Studio album by Jarvis Cocker
- Released: 19 May 2009
- Genre: Britpop; indie pop;
- Length: 49:17
- Label: Rough Trade
- Producer: Steve Albini

Jarvis Cocker chronology
| Jarvis (2006) | Further Complications (2009) | Room 29 (2017) |

= Further Complications =

Further Complications (stylised as "Further complications.") is the second solo album by British musician Jarvis Cocker, released in the UK on 19 May 2009.

==Background and production==
In July 2008, Cocker met Steve Albini in Chicago at the Pitchfork Music Festival. Together they tested some songs, liked the sound, and agreed to record an album together. Chicago performer Daniel Knox sings backing vocals on "Angela" and "Hold Still". The album has a heavier sound than debut Jarvis, something that Cocker attributes to realising his band "could rock", which led to him choosing to write with them. He told BBC 6 Music: "What I've tried to do with the new stuff, rather than me just sit there and wait for inspiration to come at some point – which takes ages – instead we've written stuff together. And it's a bit louder."

==Promotion==
On the day of the album's release, Cocker spent two hours working in HMV in London, selling and signing copies over the counter and giving customers his own personal advice and recommendations on their purchases.

==Critical reception==

The album attracted a positive response from critics, with AllMusic saying "the songs here pulsate with perversion, a middle-aged man making damn sure he's going to get with a tight 23-year-old body yet again," and declared it "impossible not to happily wallow in the flood of filth unleashed by Further Complications", whilst NME praised the album's "heavy-but-breathable fuzz-guitars and a granite-hard rock aesthetic, but with bluster bolted outside the studio door" and called the result "an absolute pleasure."

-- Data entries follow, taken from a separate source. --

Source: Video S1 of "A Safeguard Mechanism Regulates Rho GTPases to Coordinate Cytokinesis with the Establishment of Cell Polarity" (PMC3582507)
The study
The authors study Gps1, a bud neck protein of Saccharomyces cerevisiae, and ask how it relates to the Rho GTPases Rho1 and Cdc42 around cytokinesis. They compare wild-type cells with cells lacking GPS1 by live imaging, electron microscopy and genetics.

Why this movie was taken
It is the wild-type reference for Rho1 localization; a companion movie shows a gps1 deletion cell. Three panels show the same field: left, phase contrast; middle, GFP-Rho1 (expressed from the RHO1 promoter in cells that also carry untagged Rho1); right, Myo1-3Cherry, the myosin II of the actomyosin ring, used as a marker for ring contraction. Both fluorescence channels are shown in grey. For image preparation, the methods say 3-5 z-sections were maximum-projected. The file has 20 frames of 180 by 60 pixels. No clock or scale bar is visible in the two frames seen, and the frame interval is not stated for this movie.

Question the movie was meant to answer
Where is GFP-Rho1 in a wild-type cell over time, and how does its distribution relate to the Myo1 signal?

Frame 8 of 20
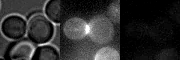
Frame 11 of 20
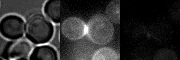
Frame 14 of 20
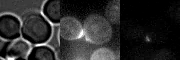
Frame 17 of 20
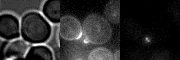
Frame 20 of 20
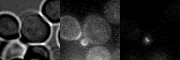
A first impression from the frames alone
The daughter's division-site Rho1 becomes an off-axis crescent on the free surface facing the mother's new bud. The band is aligned with the neck at frames 11-12. From frame 13 the daughter's GFP-Rho1 lies mostly on the part of its cortex that has opened away from the mother, on the side of the new bud, while the part still touching the mother carries little. The simplest reading is that the daughter rolls on the mother as the septum opens. The movie also allows Rho1 to be lost preferentially at the remaining contact, or to be held next to the birth scar as an early adjacent polarity zone. The mother's new Myo1 site hardly moves, so any rotation would be mainly the daughter's. Which of these acts is inference.

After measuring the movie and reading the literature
Daughter's Rho1 patch shifts sideways at cell separation
In the one yeast pair filmed, the Rho1 patch left on the daughter's division side moved about 30 degrees off the line joining the two cells as they parted, toward the mother's new bud; a turning of the freed cells is the simplest cause but was not shown.

When a budding yeast cell finishes dividing, Rho1 fills the closed neck as a band until the cells part. The first reader saw that the daughter's share then lies off the neck, toward the mother's new bud.

That is seen in 1 of 1 wild-type GFP-Rho1 cell filmed. The crescent's centre stays within 4 degrees of the cell-to-cell line in frames 7-11, reaches +20 in frame 13 and about +32 in frames 15-18 (error 3-4 degrees). The line itself hardly turns, and the shift begins as the centre distance steps up, so it accompanies separation. The only comparable printed still has its daughter patch on axis: 1 of 2 cells, so I claim nothing about wild-type cells in general.

The cause is untested. Deciding between a turning cell and Rho1 moving along the cortex needs a wall or birth-scar mark, and a second cell; neither exists here. The substitute I could run, rotation of the daughter's interior texture, gives only +2 and +6 degrees for frames 12-15 where about +25 was expected. Organelles move independently, so this does not settle it, but it counts against turning.

For turning: sliding and dimming the pre-separation profile fits frames 13-16 with R2 0.93-0.97, well above no sliding, and both edges advance through frame 15. The mother's Myo1 site moves from -38 to -53 degrees within two frames, which questions the first reader's view that it hardly moves, although that site is still forming. Mother texture gives about -40 degrees for frames 12-15, but near zero over overlapping intervals.

Against a rigid shift: after frame 15 one fit broadens. A free loss mask fits nearly as well, equally by frames 19-20. The brightening at 60-75 degrees that argues against pure loss is transient. The pre-split band is saturated. I give turning 60%, cortical migration 18%, contact loss 17%, optical causes 5%.

No companion movie tests the point. The wild-type Cdc42 daughter does move around its mother at separation, so such movement occurs, at least once.

The nearest paper is the source itself. Figure 3A prints this cell with the skew already visible and unremarked, and Figure S5A shows a daughter crescent of Fks1, temporarily skewed. Only the angle and timing are added. The finding is real in this cell, already on the printed page, and most simply mechanical.

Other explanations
1. Loss of Rho1 at the remaining contact without movement, or mixed with it: about 17%. Loss alone should not brighten cortex, and 60-75 deg brightens through frame 15, but only transiently. A free loss mask scores R2 0.94 / 0.88 / 0.84 / 0.87 / 0.81 for frames 13 / 14 / 15-16 / 17-18 / 19-20, against 0.97 / 0.94 / 0.93 / 0.91 / 0.82 for a shift: no real difference by the end. The mask has many more free parameters.
2. Rho1 moves along a still daughter cortex to a zone beside the birth scar: about 18%. The rim profile cannot tell this from turning, and the small daughter texture rotation fits it. Against: coincides with parting; the patch shifts and fades rather than growing; no Myo1 on it by frame 20.
3. Out-of-plane tilt, bud light, haze or saturation as the full cause: about 5%. The bud is resolved from about frame 15 and outside light does not rise at 60-75 deg in frames 12-15. Tilt could alter the apparent angle.
4. Neighbour pressure or bud wedging as the driver of a turn: compatible with the main explanation, untested.

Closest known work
PMC3582507 (source, opened in passages): nearest. Same cell and same skew printed in Fig 3A; daughter retention in S1B; a similar Fks1 crescent in S5A. Left as new: only the measured angle and timing in one cell.
PMC4038553 (opened in passages): GFP-Rho1 at the telophase neck and Rvs167 on both sides of it after ring contraction; no post-separation angle in the passages read.
PMC4951512 (review, opened in passages): Rho1 moves to the neck, daughter-specific septum degradation; no off-axis Rho1 crescent in the passages read.
PMC3577668, PMC10617600 (title and abstract opening only): daughter polarization and axial landmarks through Cdc42.
Searches for cell rotation or a hinge at budding-yeast separation gave nothing on point.

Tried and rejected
First circle fit lost the daughter at frame 13; replaced by a constrained search. Interior-texture rotation: inconsistent for the mother, inconclusive or against for the daughter. Axis swing rejected. Neighbour haze and bud bleed-through not sufficient. Loss-only disfavoured but not rejected. Companion movies gave no second wild-type Rho1 cell.

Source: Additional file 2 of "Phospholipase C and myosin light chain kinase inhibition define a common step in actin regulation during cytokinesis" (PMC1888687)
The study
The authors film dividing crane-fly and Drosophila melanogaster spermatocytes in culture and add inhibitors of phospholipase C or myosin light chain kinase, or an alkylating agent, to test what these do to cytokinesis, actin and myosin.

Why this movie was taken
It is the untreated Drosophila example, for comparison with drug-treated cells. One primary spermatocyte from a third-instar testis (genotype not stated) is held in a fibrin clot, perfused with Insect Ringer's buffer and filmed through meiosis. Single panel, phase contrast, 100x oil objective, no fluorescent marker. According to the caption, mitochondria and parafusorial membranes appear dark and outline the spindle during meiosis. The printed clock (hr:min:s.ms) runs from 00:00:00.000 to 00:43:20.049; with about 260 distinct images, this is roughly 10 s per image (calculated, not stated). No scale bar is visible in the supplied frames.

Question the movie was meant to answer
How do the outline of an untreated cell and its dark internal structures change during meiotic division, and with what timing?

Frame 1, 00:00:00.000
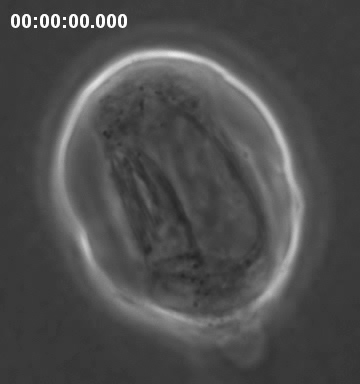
This primary spermatocyte must divide its chromosomes and then its cytoplasm. In Drosophila male meiosis, microtubules extend between two poles inside a spindle sheathed by layers of parafusorial membrane, with mitochondria aligned along the outside. These give the dark contrast here, so they report the spindle's shape, although microtubules, actin and myosin are unlabelled. From other work, anaphase spindle microtubules specify the equatorial cortex, where actin and myosin II build a contractile ring. Myosin light chain kinase can activate that myosin by phosphorylating its light chain, while phospholipase C cleaves PIP2, a lipid that influences calcium release and actin attachment to the membrane. The paper blocks these enzymes; this undisturbed cell sets the normal sequence and timing.

The cell has already entered division: dark strands run lengthwise and bow around a paler spindle region, while granular cytoplasm gathers at both ends. It is still one ovoid cell, with no deep furrow. Chromosomes are not clearly resolved, so metaphase and anaphase of meiosis I cannot be separated from this frame. Slight kinks on opposite flanks lie roughly across the spindle's middle and could be the first cortical tension, or simply surface irregularity; later frames must decide. The small bulge near one pole is probably a bleb.

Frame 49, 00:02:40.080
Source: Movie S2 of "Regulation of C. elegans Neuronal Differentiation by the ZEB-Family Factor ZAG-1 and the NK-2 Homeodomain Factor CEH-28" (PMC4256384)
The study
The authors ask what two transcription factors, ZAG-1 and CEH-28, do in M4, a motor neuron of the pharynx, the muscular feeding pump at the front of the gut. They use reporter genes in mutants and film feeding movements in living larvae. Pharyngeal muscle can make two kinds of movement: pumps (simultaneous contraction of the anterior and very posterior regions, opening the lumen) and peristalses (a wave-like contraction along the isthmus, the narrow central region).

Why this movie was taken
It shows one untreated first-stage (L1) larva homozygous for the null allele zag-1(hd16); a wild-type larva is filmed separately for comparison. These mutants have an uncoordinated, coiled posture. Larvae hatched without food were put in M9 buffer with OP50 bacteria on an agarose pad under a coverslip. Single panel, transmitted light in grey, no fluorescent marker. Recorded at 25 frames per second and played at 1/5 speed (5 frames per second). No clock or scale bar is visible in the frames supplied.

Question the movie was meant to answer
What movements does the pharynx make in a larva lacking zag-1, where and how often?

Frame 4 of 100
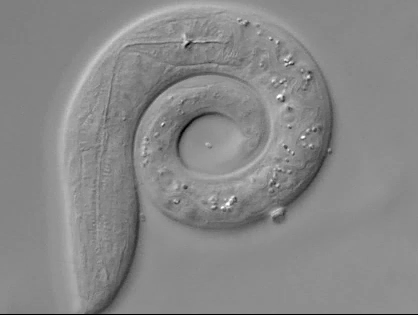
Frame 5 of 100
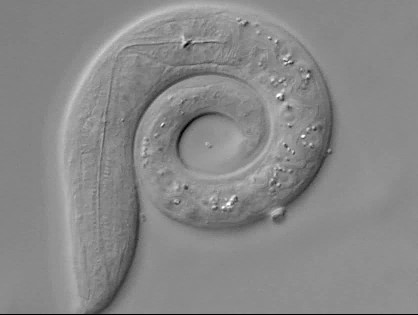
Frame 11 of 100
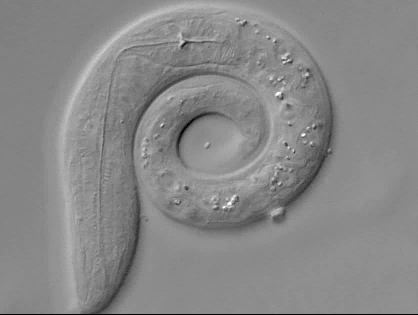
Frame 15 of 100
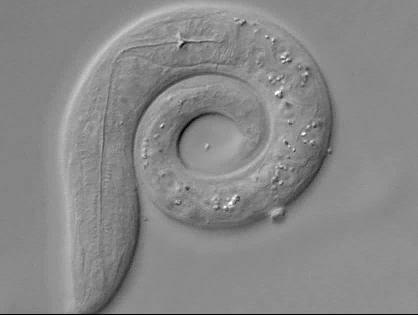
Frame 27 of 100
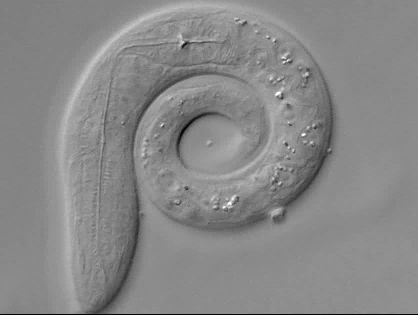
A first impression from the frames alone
Corpus and bulb pump repeatedly, but no peristalsis appears in the posterior isthmus. Seen: the corpus lumen opens and the grinder moves back in seven contractions (openings near frames 4, 28, 45, 67, 79, 90 and 98), while the posterior isthmus lumen stays a thin closed line. Six pumps have enough time after them to judge. Known: M4 is needed for posterior isthmus peristalsis but not for pumping. Inference: without ZAG-1, M4 output fails while the muscle elsewhere remains excitable. The notes cite peristalsis after about 14% of wild-type L1 pumps, so six misses would occur in about 40% of comparable wild-type runs. The film fits the loss but cannot establish it.

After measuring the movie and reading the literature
Throat pumps but never swallows without zag-1
In one worm larva lacking the gene zag-1, none of the six feeding pumps that can be judged is followed by the swallowing wave along the narrow part of the throat, which is what the authors reported.

A worm larva feeds with two throat movements. Pumps open the front of the pharynx and the rear bulb together; now and then a wave follows and carries food along the narrow isthmus. The first reader saw pumps but no wave in this zag-1 null larva and inferred failure of the motor neuron M4.

Two things first. The decisive test of that inference, rescue of zag-1 in M4 alone, cannot be run here and was not reported in the passages read. And one idea of mine failed: I thought the front isthmus still opened late in the mutant, as in wild type, but its timing is centred on the pump, whereas wild type mostly lags.

The observation holds. Seven pumps occur at the listed frames. After 6 of 6 judgeable pumps nothing travels through the posterior isthmus; the score stays at or below 2.0. The largest off-pump signal, at frames 41-42, shows a closed lumen when enlarged.

The method can see a wave: one in five pumps in untreated wild type and one in three with serotonin, both as diagonal tracks. It finds none after seven pumps of a serotonin-treated zag-1 larva. There the score does rise to 3.3 with each pump, so amplitude alone would mislead; but it fades within three frames, does not travel, and the lumen stays thin by eye in the frames viewed after every pump. In arecoline-treated zag-1, 2 of 2 pumps are followed by isthmus opening, so the muscle can respond when its receptors are stimulated directly.

The rear bulb is less certain: the grinder moves only about one pixel more than nearby granules.

The first reader rightly said that one film cannot establish the loss. Six misses have a 40-50% chance even in wild type. The paper supplies the numbers: 0 of 203 untreated pumps in four mutants against 11% of 213 in wild type, and 0 of 222 with serotonin against 30%. M4 loses its ser-7b reporter and others but keeps unc-17 and flp-21. Seen: no wave, and a muscle that can make one. Inferred: that M4 is the cell at fault.

None of this is new. It is the legend of Movie S2, a section heading and a table. The nearest other paper, PMC6499512, restates that M4 ablation abolishes peristalsis. The finding is real, ordinary and already published, and scores low.

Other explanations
Chance in a short clip: not excluded by this film (0.40 at 14%, 0.50 at the paper's 11%, for six pumps). Pooled 0 of 203 at 11% gives 5e-11, but pumps within four larvae are not independent; under 1% for the genotype.
Muscle cannot peristalse: contradicted by S6, 2 of 2; about 2% as sole cause. Partial muscle or receptor weakness as a contributor: about 15%, since arecoline waves are 128 vs 216 ms.
Missed weak wave from faint optics, bend or pump pull: about 5%; the score's amplitude overlaps with non-wave pumps.
General pump weakness or stuffed lumen: about 5%; serotonin raises pumping to 158 per min without waves.

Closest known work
PMC4256384 (source, opened): the same finding with more animals and drug tests; nothing is left as new.
PMC6499512 (opened at passages): nearest other paper, same assay; M4 synapses on posterior pm5, ablation eliminates peristalsis (citing Avery and Horvitz 1987), 14% of wild-type L1 pumps followed by peristalsis. Differs: eat-2 and gar-3, not zag-1.
PMC8989417 (opened at passages): zag-1, ceh-28 and ceh-34 as M4 identity regulators; no zag-1 peristalsis data in the passages read.

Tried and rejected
Late front-isthmus opening retained in the mutant: withdrawn, timing test came out against it. Residual at frames 41-42: no opening on zoom. Residual near the bend at pump frames: simultaneous, does not travel. Wave detection by amplitude alone: rejected, overlaps with non-wave pumps. Briefer mutant pumps (one frame above half height in 6 of 7): not a width measure, and shorter pumps are already in Table 2. Rate about 96 vs table mean 58 per min: a selected four-second clip.

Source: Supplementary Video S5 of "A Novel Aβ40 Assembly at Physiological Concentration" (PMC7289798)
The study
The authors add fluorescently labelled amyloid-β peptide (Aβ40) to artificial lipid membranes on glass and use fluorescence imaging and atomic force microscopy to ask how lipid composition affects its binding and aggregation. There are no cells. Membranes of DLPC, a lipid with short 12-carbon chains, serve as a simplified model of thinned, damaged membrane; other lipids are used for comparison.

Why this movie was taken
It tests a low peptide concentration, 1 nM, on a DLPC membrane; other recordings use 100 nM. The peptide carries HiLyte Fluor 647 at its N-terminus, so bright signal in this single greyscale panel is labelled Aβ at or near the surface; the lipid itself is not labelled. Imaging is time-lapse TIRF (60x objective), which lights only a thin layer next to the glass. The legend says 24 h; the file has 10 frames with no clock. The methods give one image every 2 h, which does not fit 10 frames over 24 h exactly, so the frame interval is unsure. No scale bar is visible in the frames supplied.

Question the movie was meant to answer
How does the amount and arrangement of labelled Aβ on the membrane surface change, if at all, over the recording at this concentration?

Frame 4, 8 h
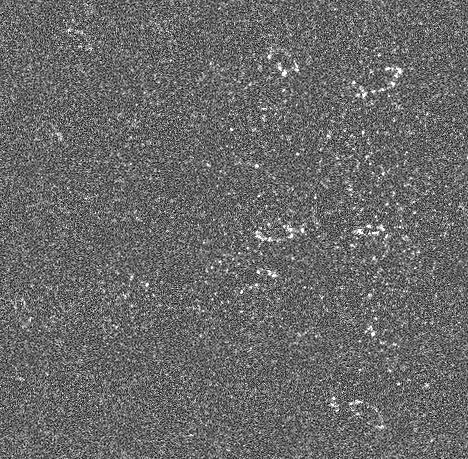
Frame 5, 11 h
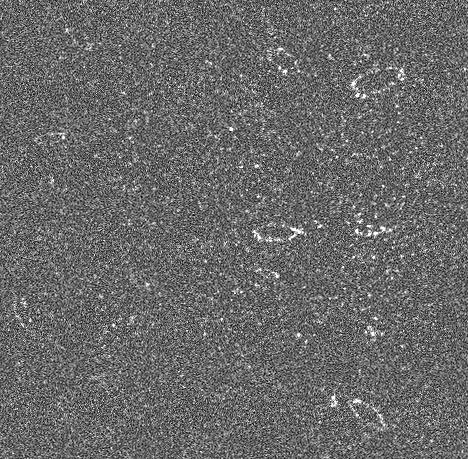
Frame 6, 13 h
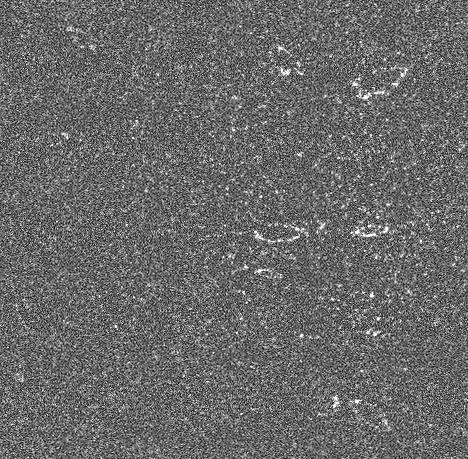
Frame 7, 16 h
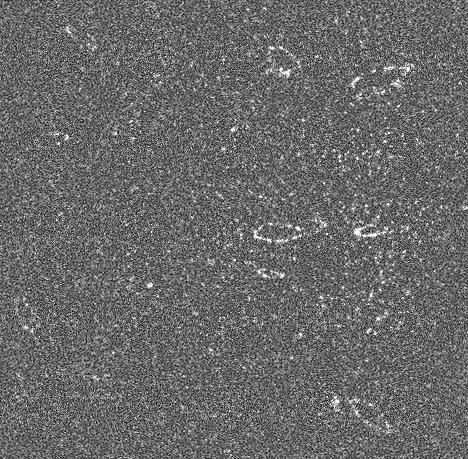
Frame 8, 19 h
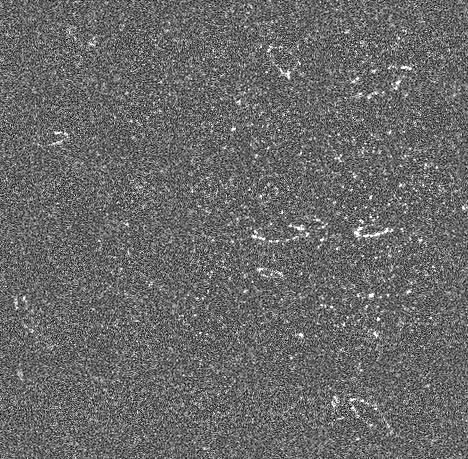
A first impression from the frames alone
Rims lose and regain Aβ section by section while the outline survives. The frames show the oval's upper side weak at 8 and 19 h and present at 11, 16 and 24 h. The upper-right loop is broken at 19 h and retraced at 21 and 24 h, on a similar or slightly larger outline. Losses and gains differ between sites in the same frame (at 13 h the lower-right loop fragments while the oval's lower rim stays labelled), which argues against focus alone. Bleaching cannot explain regains. Inference: the rim is a lasting scaffold with exchangeable peptide, unlike a stable fibril. Signal close to noise may exaggerate the gaps.

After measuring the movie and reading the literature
Aβ rims vary along their length; refilling unproven
At 1 nM, all four amyloid-β loops measured vary in brightness along their rims by more than modelled camera noise, but only one clearly shows a stretch dimming and recovering beyond noise, and the movie cannot tell whether peptide exchange, dye behaviour or rim movement causes it.

The tests that would settle this claim, bleaching one rim section, washing out peptide at 1 nM or imaging every few minutes, cannot be run on these files, and the pooled count of refilled sections is not significantly above noise. What can be measured is narrower than the reader's title.

The loops are beaded lines of labelled Aβ40, which the authors place at the edges of DLPC membrane patches. The outlines persist but are not fixed: the central oval's perimeter grows from about 19 to 29 µm between frames 3 and 10, mostly by frame 6. Duplicated frames were not found, and image sharpness is steady from frame 3.

I followed four rims and compared their sections with simulations in which labelling is constant and only noise and small path wobble vary. At bead scale, brightness varies more than simulated in 4 of 4 loops, even with the signal noise doubled. Growth and fit error could supply part of that. At section scale, a dip followed by recovery exceeds simulation at both noise levels in 1 of 4 loops, the upper-right (46 against 38-39), which is also where the fitted outline is least secure. The mid-right is borderline; the central and lower-right loops are inside simulation, though for the lower-right the test found only 9 of 20 inserted gaps. Pooled refills are 9 against about 5 expected (p 0.07-0.12). The oval's upper arc is weakest at 19 h, as described, but not at 8 h, and is never empty.

The 100 nM movie, the only other one measured, does not repeat the pattern: 0 of 325 rim pixels empty and refill while its big loop stands still, and its visible losses are breaks, curling and retraction. Its rims are near saturation and many molecules deep, so sparse turnover at 1 nM is not excluded.

My reading is few-molecule beads on a persistent, growing edge, varying through some mixture of peptide turnover, dye blinking and rim movement. The movie shows the variation; the cause is untested. The lasting-edge, exchangeable-peptide idea is the paper's own, from bleach recovery and washout at 100 nM. Its only figure labelled 1 nM (S3a) is a single still image. Loss and reappearance of single Aβ42 aggregates at 10 nM has been seen by AFM on another bilayer. What is left as new is a weak per-section time course at 1 nM, resting mainly on one loop.

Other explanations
1) Section-scale peptide exchange on a lasting edge (reader's view). For: bleach recovery and washout in the paper at 100 nM; upper-right excess in 1 of 4 loops at both noise levels. Against: 2 of 4 loops inside simulation, pooled p 0.07-0.33; no refills in S2. That it causes these particular gaps: about 0.3.
2) Rim motion, reshaping or fit error. For: perimeters grow; S2 ribbons break, curl and retract; the ellipse misses part of the upper-right rim in several frames, the very loop with the excess. Against: simulations already allow a 0.8 px wobble; central and lower-right outlines change slowly after frame 6. About 0.4 as a main contributor at upper-right.
3) Dye blinking, or bleaching with replacement. For: mostly 1-4-mer beads in the paper. Against: nothing separates it from exchange here. Not testable.
4) Focus or illumination. Against: constant autocorrelation in frames 3-10 and loops that change independently. Below 0.1.
5) Camera noise alone. For: section dips inside simulation in 2 of 4 loops, pooled counts not significant. Against: bead-scale excess in 4 of 4 loops. About 0.15; the noise slope of about 36 is approximate (r 0.36-0.58), hence the doubled-noise rerun. Rivals overlap and do not sum to 1.

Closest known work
Nearest, opened: PMC7289798 (source). Same: labelled Aβ40 exchanging with solution on lasting DLPC patch edges, by bleach recovery, single-molecule docking and washout. Differs: 100 nM, no per-section time course. Also opened (passages): PMC7036922, time-lapse AFM of 10 nM Aβ42 on a POPS bilayer (Fig. 5 legend), aggregates leave as others appear; differs: Aβ42, flat bilayer, no rims, label-free. Not opened, abstract in search only: PMC12735085 (Pep-1 targets and erodes POPC patch boundaries; no exchange) and PMC5372363 (on-surface aggregation where none occurs in solution). Left as new: only a weak per-section time course at 1 nM, with a clear excess in 1 of 4 loops. Found in no paper I searched, but the search was limited.

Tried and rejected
Fixed ellipses: rims grow, so replaced by per-frame fits plus a snapped path. Mid-right fits collapsed in frames 3-5 and were excluded. First simulations used the emptier left side and came out dimmer than data (e.g. 57 against 62); rerun with right-side background, matched brightness and doubled noise. S3 small-ring tracking wandered from x=38 to 52 and is discarded. Focus and duplicate frames tested, not found for the claimed interval. S2 as a repeat: breakage and retraction, no refills on the stationary outline.

The Guardian highlighted other attributes, saying that "Further Complications is best when the music quietens, allowing the singer's glorious one-liners to be savoured", and Entertainment Weekly picked out Homewrecker! and "Further Complications" claiming that they "will come as a definite surprise to longtime Cocker watchers, though not necessarily a bad one", whilst deciding that Cocker's "droll wordplay" is "still the dominating factor" on such tracks as "I Never Said I Was Deep" and "Fuckingsong".

Professional ratings
Aggregate scores
| Source | Rating |
| AnyDecentMusic? | 6.3/10 |
| Metacritic | 74/100 |
Review scores
| Source | Rating |
| AllMusic |  |
| Entertainment Weekly | B+ |
| The Guardian |  |
| NME | 8/10 |
| The Observer |  |
| Pitchfork | 6.5/10 |
| PopMatters | 8/10 |
| Rolling Stone |  |
| Spin |  |
| Uncut |  |

==Track listing==
The added quotation marks around "Further Complications." are purposefully there, as featured on the album's sleeve.

| No. | Title | Length |
|---|---|---|
| 1. | ""Further Complications."" | 3:16 |
| 2. | "Angela" | 2:56 |
| 3. | "Pilchard" | 4:01 |
| 4. | "Leftovers" | 6:06 |
| 5. | "I Never Said I Was Deep" | 4:43 |
| 6. | "Homewrecker!" | 3:18 |
| 7. | "Hold Still" | 3:36 |
| 8. | "Fuckingsong" | 3:00 |
| 9. | "Caucasian Blues" | 3:08 |
| 10. | "Slush" | 6:28 |
| 11. | "You're in My Eyes (Discosong)" | 8:45 |
| Total length: |  | 49:17 |

Japanese edition bonus tracks
| No. | Title | Length |
|---|---|---|
| 12. | "Apparently" | 3:36 |
| 13. | "I Found Myself Looking for God" (B-side to "Angela" single) | 4:52 |
| Total length: |  | 57:45 |

==Personnel==
- Jarvis Cocker – vocals, guitar (tracks 3, 10), synthesiser (tracks 6, 8, 11), fire bell (track 4), bass guitar (track 6), electric mandolin (track 9)
- Steve Mackey – bass guitar
- Ross Orton – drums, timpani
- Simon Stafford – keyboards, backing vocals, guitar, synthesiser
- Tim McCall – guitar
- Martin Craft – guitar, Vox Continental, piano
- Steve Mackay – saxophone (track 6)

==Chart positions==

| Chart (2009) | Peak position |
|---|---|
| UK Albums Chart | 19 |
| US Billboard 200 | 155 |

In 2009. It was awarded a silver certification from the Independent Music Companies Association which indicated sales of at least 30,000 copies throughout Europe.